→ Exercise directions: Collect all lines from the records below that include the word "does".

+-------+

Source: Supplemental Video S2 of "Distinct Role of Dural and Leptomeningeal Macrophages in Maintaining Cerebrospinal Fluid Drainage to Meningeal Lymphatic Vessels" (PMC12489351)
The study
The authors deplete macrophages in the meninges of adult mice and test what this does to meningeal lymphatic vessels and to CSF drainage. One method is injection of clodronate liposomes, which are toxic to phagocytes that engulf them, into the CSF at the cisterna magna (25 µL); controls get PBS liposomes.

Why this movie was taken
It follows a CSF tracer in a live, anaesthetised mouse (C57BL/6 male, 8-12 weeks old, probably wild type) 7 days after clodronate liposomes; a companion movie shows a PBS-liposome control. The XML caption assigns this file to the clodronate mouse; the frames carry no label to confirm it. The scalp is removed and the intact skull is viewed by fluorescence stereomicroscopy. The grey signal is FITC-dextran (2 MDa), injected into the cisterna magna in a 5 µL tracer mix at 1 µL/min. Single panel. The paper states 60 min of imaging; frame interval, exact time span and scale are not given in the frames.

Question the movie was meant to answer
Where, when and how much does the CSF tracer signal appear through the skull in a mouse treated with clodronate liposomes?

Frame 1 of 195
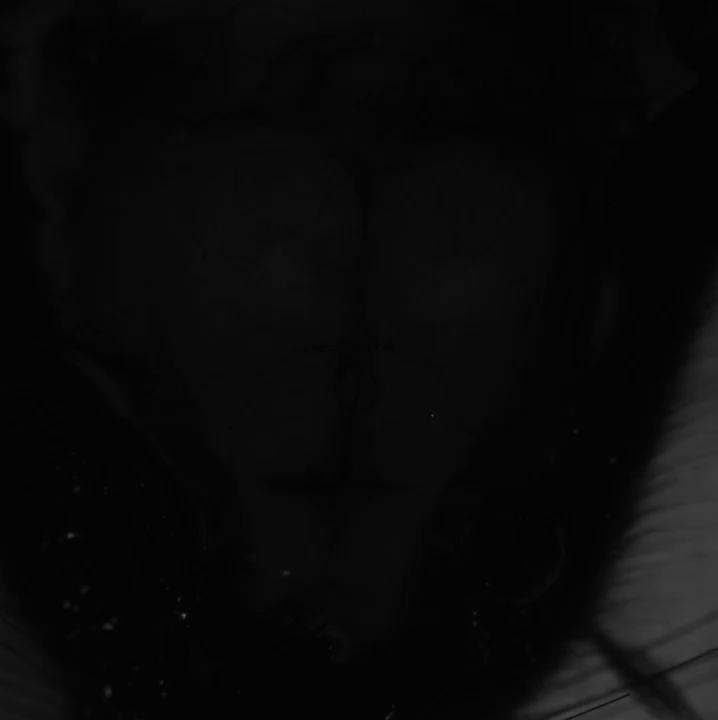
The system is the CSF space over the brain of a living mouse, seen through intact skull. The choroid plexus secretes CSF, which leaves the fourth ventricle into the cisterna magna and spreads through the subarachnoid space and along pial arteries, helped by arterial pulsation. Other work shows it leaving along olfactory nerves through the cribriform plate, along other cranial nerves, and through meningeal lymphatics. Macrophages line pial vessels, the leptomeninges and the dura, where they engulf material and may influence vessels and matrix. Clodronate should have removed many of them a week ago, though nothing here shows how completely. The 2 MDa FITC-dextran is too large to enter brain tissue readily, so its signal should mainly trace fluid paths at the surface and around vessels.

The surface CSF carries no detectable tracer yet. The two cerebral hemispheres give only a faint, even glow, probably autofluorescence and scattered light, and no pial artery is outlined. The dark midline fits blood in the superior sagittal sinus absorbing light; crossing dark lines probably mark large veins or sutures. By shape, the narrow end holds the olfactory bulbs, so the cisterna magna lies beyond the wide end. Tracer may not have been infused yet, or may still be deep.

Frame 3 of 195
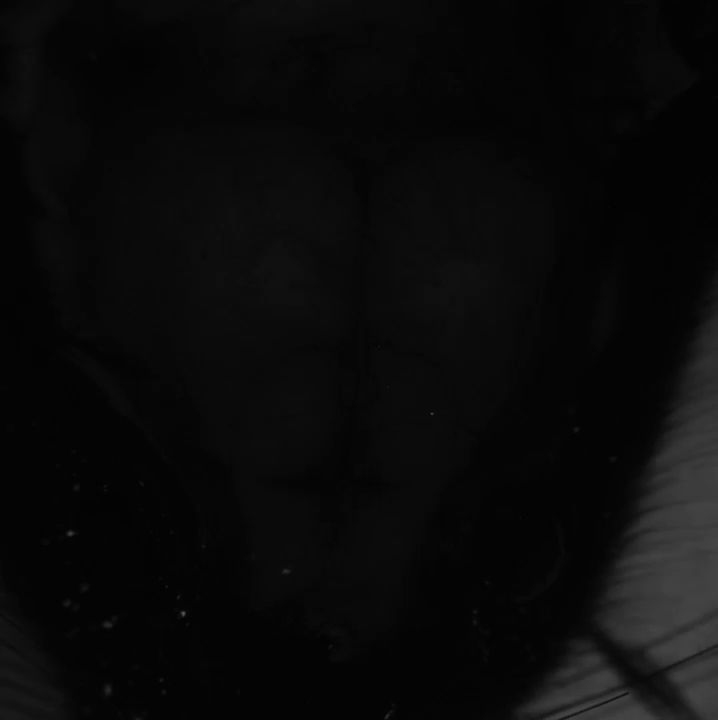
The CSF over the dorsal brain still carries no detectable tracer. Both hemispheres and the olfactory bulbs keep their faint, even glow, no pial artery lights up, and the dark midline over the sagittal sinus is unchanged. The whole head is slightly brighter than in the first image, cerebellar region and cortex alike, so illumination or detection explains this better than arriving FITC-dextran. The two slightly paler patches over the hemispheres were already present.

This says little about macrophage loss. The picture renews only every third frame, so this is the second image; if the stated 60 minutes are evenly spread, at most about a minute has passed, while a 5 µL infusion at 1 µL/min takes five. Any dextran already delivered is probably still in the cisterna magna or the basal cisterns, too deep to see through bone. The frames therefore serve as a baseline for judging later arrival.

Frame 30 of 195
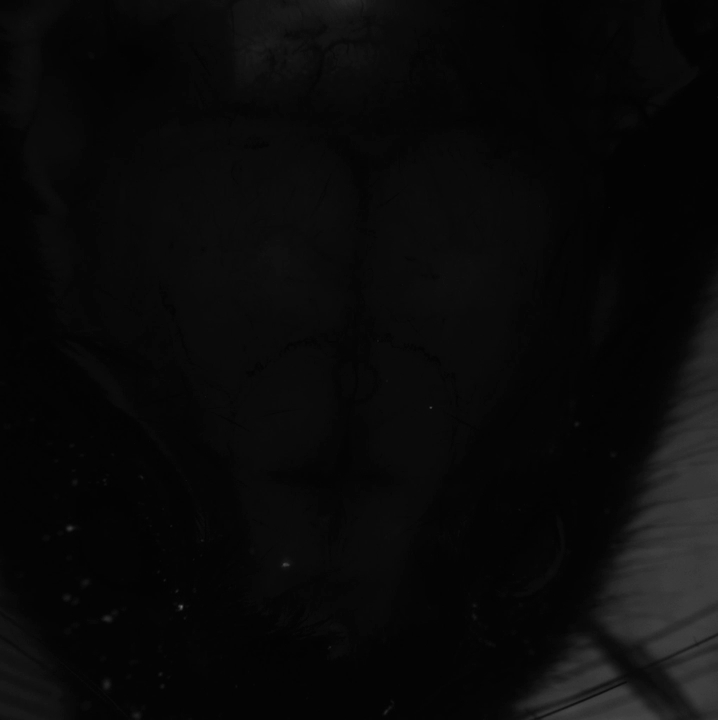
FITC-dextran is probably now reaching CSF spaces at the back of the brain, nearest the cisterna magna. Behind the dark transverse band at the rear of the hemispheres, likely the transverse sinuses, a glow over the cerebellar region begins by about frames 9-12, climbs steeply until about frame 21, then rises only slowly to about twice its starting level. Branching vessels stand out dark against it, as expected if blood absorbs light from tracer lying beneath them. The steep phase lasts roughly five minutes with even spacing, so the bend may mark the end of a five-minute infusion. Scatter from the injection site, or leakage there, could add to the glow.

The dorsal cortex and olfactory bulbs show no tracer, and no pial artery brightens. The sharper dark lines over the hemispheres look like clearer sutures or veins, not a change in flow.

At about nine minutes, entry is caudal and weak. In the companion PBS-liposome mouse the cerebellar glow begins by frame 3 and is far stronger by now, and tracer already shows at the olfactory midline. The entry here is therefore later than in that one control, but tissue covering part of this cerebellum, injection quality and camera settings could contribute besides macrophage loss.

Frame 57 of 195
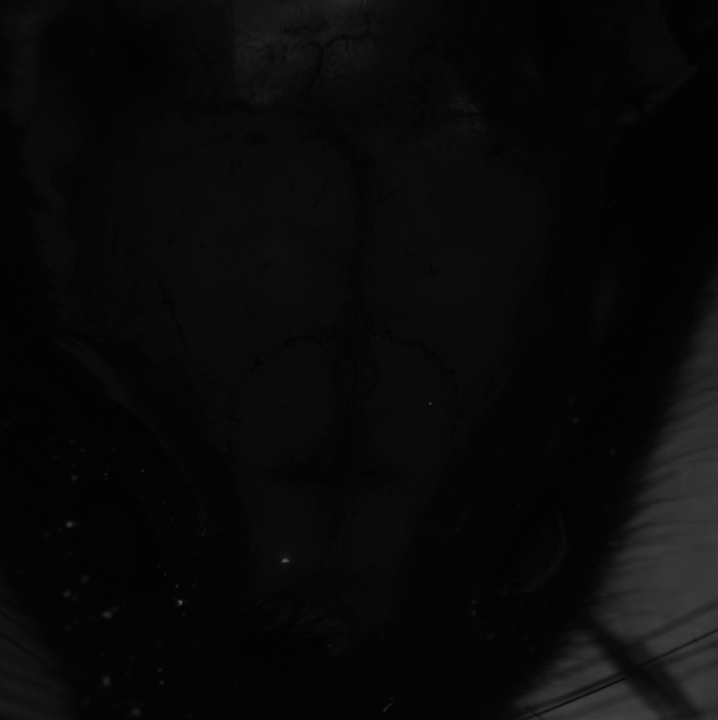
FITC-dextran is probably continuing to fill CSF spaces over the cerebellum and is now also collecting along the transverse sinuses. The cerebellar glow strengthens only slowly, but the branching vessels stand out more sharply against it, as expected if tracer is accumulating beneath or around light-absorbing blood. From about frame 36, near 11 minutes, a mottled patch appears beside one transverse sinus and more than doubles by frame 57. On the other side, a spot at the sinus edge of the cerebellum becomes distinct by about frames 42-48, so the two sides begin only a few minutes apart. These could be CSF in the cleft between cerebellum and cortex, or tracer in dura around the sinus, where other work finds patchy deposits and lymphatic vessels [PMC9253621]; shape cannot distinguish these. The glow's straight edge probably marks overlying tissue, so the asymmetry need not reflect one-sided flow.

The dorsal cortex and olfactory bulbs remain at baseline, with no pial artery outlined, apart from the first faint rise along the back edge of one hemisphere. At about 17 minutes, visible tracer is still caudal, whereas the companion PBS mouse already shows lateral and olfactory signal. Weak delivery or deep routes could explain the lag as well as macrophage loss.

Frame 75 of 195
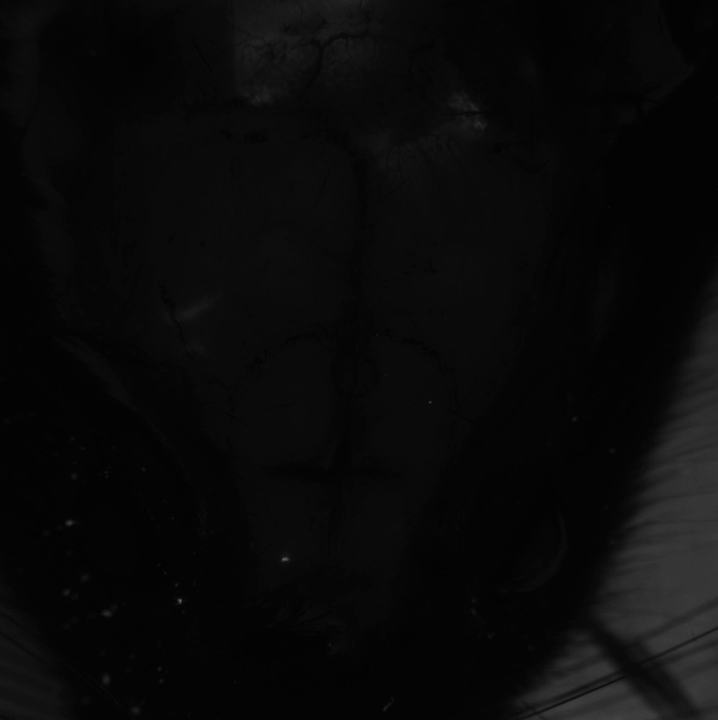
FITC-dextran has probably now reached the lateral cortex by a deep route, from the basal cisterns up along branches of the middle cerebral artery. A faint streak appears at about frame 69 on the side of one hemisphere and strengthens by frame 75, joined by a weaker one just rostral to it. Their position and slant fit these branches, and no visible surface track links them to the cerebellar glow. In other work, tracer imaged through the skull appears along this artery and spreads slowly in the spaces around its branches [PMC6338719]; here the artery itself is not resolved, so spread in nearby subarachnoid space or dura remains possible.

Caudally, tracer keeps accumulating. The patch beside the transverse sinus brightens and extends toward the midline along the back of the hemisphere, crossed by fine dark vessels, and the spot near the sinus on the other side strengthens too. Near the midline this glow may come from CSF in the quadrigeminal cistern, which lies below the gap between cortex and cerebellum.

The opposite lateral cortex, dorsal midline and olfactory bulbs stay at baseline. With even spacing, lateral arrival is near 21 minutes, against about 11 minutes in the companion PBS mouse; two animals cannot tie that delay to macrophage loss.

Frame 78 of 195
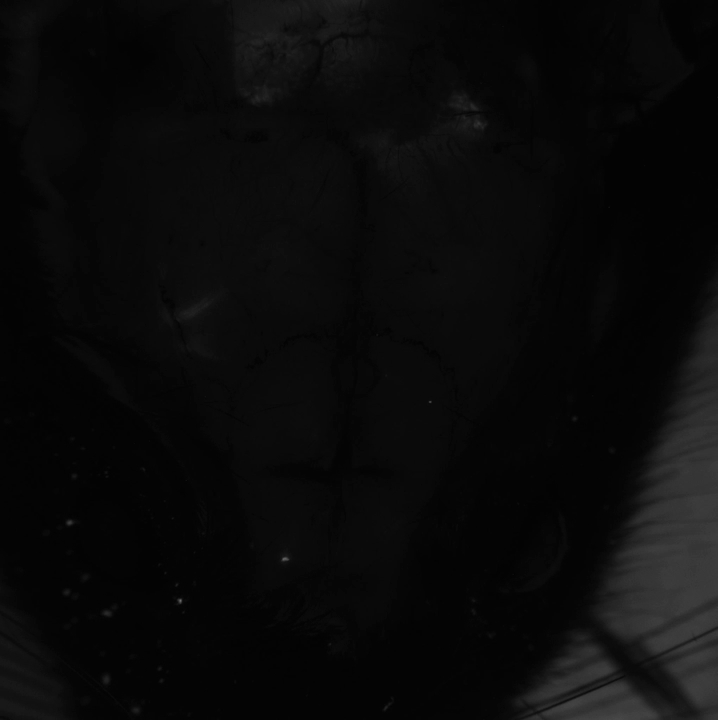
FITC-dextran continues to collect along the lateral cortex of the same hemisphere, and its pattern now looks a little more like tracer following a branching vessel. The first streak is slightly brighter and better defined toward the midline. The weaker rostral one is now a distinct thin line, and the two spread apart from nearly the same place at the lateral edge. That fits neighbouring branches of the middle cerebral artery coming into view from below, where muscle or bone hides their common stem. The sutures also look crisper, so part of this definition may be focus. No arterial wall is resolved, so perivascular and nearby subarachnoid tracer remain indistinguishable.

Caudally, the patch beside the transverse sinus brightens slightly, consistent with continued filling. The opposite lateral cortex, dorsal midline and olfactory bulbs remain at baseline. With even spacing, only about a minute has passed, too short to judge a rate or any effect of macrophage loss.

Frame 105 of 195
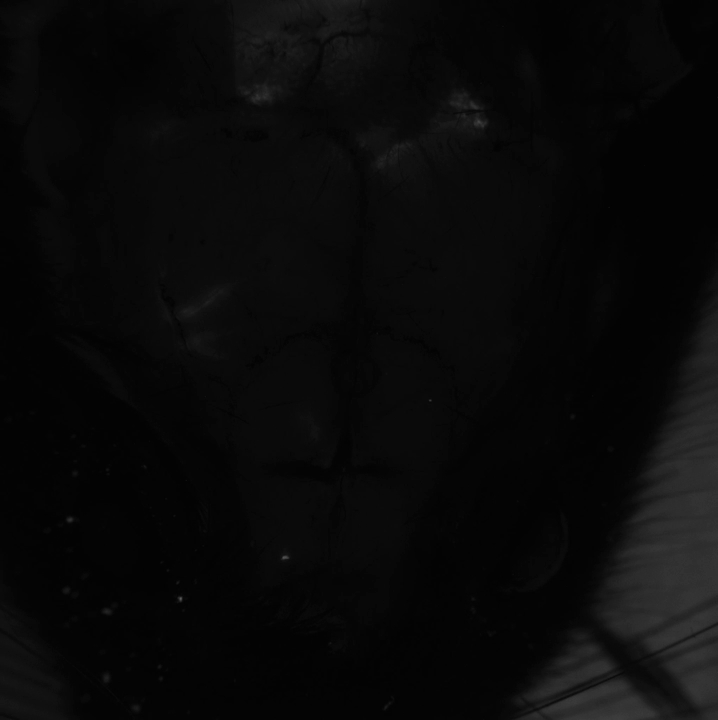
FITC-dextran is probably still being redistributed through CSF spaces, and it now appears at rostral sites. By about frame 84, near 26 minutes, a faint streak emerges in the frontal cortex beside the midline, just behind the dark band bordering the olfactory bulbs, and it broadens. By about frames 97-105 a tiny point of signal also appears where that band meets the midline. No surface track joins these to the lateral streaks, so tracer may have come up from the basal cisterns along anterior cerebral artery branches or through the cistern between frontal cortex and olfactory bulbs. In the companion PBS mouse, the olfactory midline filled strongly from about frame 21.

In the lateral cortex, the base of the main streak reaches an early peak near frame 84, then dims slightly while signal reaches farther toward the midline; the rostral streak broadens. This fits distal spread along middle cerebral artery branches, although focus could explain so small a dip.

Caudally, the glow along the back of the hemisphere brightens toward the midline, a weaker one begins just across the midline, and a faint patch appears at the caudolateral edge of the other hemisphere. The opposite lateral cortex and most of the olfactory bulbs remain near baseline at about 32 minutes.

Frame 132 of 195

+-------+

→ Exercise response:
The authors deplete macrophages in the meninges of adult mice and test what this does to meningeal lymphatic vessels and to CSF drainage. One method is injection of clodronate liposomes, which are toxic to phagocytes that engulf them, into the CSF at the cisterna magna (25 µL); controls get PBS liposomes.
Where, when and how much does the CSF tracer signal appear through the skull in a mouse treated with clodronate liposomes?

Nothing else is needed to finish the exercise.